======== Information ========

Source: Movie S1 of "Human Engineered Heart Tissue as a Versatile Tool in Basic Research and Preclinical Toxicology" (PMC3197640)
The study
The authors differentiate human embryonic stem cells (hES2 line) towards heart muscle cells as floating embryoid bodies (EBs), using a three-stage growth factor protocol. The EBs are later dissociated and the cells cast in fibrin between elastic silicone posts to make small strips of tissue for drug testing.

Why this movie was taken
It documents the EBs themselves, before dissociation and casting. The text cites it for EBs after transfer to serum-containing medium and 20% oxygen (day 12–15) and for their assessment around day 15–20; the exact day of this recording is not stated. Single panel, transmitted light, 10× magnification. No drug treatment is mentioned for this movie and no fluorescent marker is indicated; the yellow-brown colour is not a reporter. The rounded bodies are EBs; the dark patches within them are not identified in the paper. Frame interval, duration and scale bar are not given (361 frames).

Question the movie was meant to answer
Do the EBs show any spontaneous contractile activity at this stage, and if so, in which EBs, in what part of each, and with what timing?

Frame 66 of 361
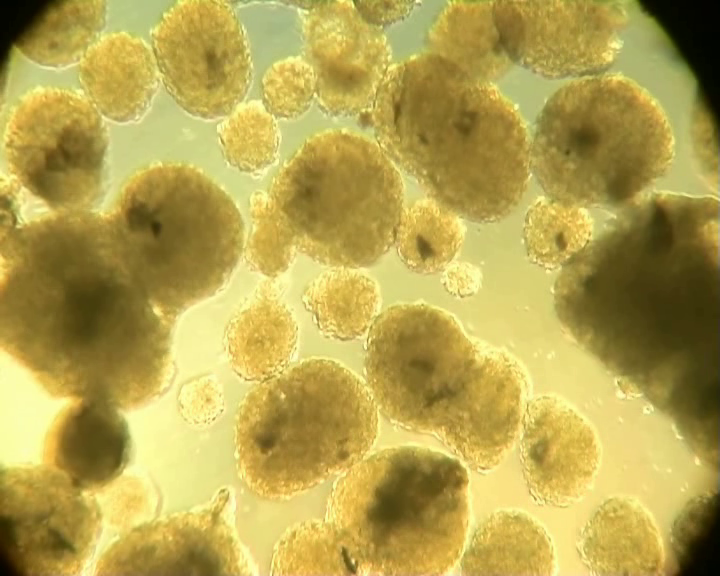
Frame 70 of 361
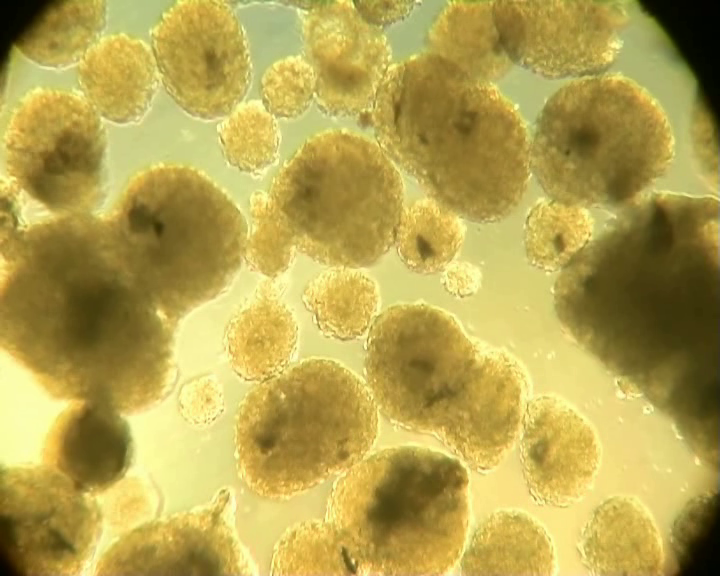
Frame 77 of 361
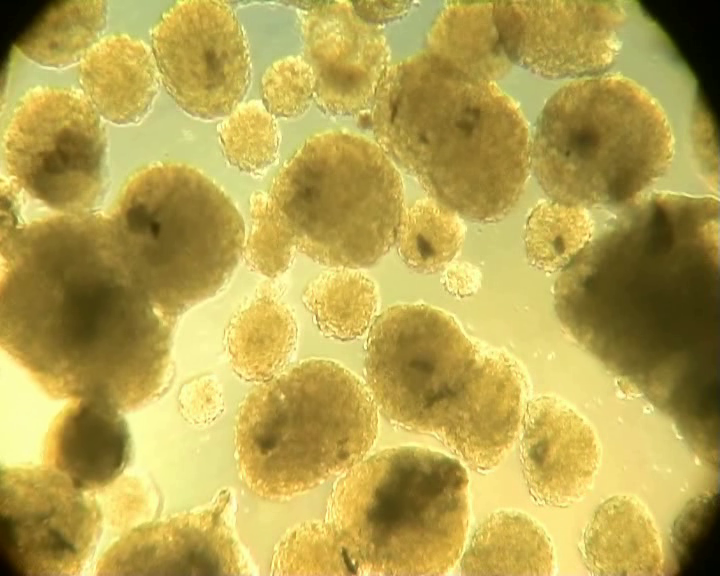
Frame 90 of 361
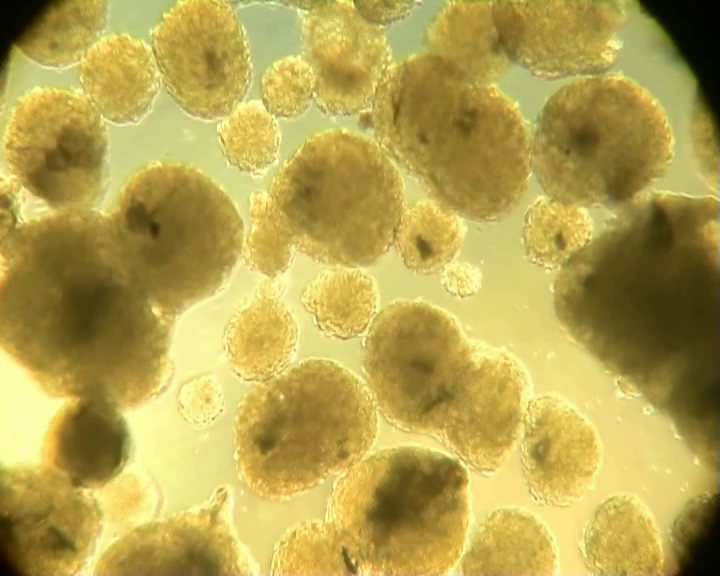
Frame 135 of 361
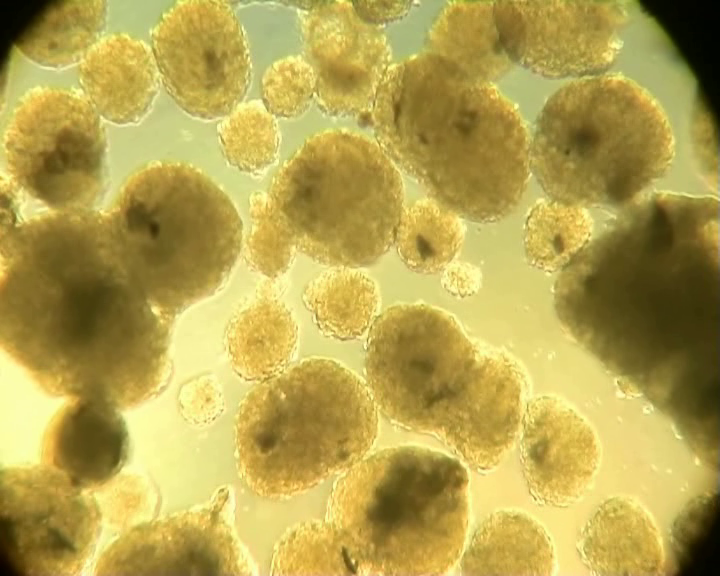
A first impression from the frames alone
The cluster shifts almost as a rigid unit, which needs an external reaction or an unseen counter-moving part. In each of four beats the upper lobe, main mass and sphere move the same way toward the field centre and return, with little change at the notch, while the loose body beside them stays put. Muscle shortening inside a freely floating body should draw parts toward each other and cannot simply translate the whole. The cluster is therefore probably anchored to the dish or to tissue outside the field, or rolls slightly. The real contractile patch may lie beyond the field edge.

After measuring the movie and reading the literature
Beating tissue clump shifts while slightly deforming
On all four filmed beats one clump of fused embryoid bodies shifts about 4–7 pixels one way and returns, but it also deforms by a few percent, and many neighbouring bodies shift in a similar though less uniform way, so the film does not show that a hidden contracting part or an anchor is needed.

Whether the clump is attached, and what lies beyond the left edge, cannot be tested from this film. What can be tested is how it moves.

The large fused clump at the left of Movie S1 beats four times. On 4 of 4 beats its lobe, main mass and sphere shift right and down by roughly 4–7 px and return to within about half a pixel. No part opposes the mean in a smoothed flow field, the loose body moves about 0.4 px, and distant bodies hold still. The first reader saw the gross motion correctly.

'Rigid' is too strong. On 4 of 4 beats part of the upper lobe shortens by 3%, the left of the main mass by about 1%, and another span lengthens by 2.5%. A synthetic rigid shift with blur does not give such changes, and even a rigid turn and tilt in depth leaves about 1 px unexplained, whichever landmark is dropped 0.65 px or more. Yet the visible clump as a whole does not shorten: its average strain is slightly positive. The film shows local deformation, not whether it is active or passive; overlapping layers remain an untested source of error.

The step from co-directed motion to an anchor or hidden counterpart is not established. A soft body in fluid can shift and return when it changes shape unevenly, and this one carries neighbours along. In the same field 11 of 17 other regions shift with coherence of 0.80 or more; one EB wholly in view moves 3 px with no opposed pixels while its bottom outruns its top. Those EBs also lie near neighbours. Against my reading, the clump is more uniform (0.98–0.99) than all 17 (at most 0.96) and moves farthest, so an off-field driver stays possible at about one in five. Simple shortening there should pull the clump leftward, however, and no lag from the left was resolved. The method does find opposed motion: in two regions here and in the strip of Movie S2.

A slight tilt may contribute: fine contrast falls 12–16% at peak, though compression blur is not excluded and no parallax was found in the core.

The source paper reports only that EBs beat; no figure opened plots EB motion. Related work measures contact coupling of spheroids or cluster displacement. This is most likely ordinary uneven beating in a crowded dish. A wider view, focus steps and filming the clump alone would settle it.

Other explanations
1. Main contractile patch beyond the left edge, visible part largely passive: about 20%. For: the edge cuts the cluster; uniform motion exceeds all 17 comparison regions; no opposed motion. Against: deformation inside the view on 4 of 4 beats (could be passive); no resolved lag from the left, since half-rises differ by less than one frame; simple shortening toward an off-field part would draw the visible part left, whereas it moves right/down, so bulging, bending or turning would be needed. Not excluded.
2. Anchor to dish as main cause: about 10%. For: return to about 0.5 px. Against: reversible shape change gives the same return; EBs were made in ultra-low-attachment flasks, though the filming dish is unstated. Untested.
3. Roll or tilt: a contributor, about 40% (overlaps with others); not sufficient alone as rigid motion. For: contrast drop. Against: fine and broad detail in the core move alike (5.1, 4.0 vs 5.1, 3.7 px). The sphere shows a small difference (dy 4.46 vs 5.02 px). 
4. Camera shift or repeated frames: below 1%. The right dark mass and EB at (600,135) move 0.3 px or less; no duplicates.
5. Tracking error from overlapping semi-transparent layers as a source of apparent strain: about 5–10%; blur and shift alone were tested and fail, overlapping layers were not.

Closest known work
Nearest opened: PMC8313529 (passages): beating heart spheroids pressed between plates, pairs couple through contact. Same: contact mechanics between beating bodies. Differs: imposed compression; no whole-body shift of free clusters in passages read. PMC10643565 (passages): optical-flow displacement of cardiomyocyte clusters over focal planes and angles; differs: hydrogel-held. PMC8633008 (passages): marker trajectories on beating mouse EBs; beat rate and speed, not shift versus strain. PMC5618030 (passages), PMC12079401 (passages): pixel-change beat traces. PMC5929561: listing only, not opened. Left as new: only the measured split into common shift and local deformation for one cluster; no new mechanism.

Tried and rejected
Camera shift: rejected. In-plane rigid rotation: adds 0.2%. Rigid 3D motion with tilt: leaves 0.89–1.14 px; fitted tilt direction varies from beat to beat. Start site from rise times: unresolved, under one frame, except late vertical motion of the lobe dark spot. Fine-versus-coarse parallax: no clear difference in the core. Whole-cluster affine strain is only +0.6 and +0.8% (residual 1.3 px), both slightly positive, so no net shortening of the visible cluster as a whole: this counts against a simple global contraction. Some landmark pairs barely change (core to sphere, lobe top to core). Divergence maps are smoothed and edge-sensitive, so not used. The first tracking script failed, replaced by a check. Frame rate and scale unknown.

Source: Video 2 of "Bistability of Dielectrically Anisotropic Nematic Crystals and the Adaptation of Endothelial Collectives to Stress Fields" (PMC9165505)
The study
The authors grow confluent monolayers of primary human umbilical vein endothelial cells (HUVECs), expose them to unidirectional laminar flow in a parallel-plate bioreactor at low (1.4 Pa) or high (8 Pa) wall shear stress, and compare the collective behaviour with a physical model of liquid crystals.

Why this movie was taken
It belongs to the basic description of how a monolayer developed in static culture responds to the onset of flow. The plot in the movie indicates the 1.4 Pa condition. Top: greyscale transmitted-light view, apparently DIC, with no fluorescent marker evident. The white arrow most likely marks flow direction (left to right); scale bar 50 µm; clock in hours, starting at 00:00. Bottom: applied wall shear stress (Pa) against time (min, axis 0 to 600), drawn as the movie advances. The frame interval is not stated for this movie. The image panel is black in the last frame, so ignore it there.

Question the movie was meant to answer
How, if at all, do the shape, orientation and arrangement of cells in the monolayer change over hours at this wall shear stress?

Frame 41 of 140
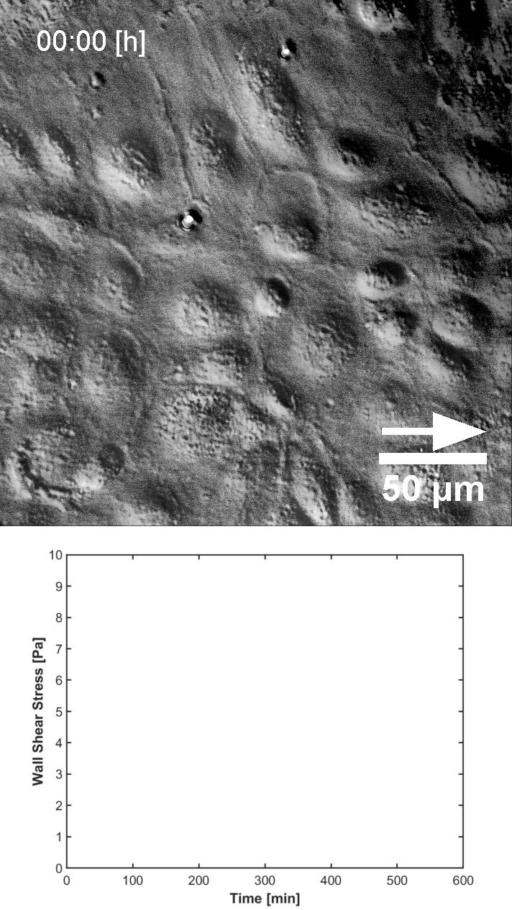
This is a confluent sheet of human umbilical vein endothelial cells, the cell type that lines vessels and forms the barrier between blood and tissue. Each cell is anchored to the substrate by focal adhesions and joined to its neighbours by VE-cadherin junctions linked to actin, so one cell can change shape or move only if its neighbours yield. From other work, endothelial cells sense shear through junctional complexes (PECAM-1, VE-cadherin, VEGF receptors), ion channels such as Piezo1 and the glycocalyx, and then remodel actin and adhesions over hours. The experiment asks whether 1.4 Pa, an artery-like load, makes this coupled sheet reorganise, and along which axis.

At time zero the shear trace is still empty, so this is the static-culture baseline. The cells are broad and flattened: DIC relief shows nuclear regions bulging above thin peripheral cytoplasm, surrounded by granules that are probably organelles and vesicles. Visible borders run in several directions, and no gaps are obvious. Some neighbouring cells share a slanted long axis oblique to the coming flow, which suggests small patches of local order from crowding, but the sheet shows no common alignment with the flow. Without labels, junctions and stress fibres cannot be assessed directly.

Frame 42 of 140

========

§ **What you are asked to do**
Everything from the line with "Tried and rejected" through the line with "Source: Video 2" in the listing above must be retyped exactly, with nothing added.

§ **Solution to the exercise**
Tried and rejected
Camera shift: rejected. In-plane rigid rotation: adds 0.2%. Rigid 3D motion with tilt: leaves 0.89–1.14 px; fitted tilt direction varies from beat to beat. Start site from rise times: unresolved, under one frame, except late vertical motion of the lobe dark spot. Fine-versus-coarse parallax: no clear difference in the core. Whole-cluster affine strain is only +0.6 and +0.8% (residual 1.3 px), both slightly positive, so no net shortening of the visible cluster as a whole: this counts against a simple global contraction. Some landmark pairs barely change (core to sphere, lobe top to core). Divergence maps are smoothed and edge-sensitive, so not used. The first tracking script failed, replaced by a check. Frame rate and scale unknown.

Source: Video 2 of "Bistability of Dielectrically Anisotropic Nematic Crystals and the Adaptation of Endothelial Collectives to Stress Fields" (PMC9165505)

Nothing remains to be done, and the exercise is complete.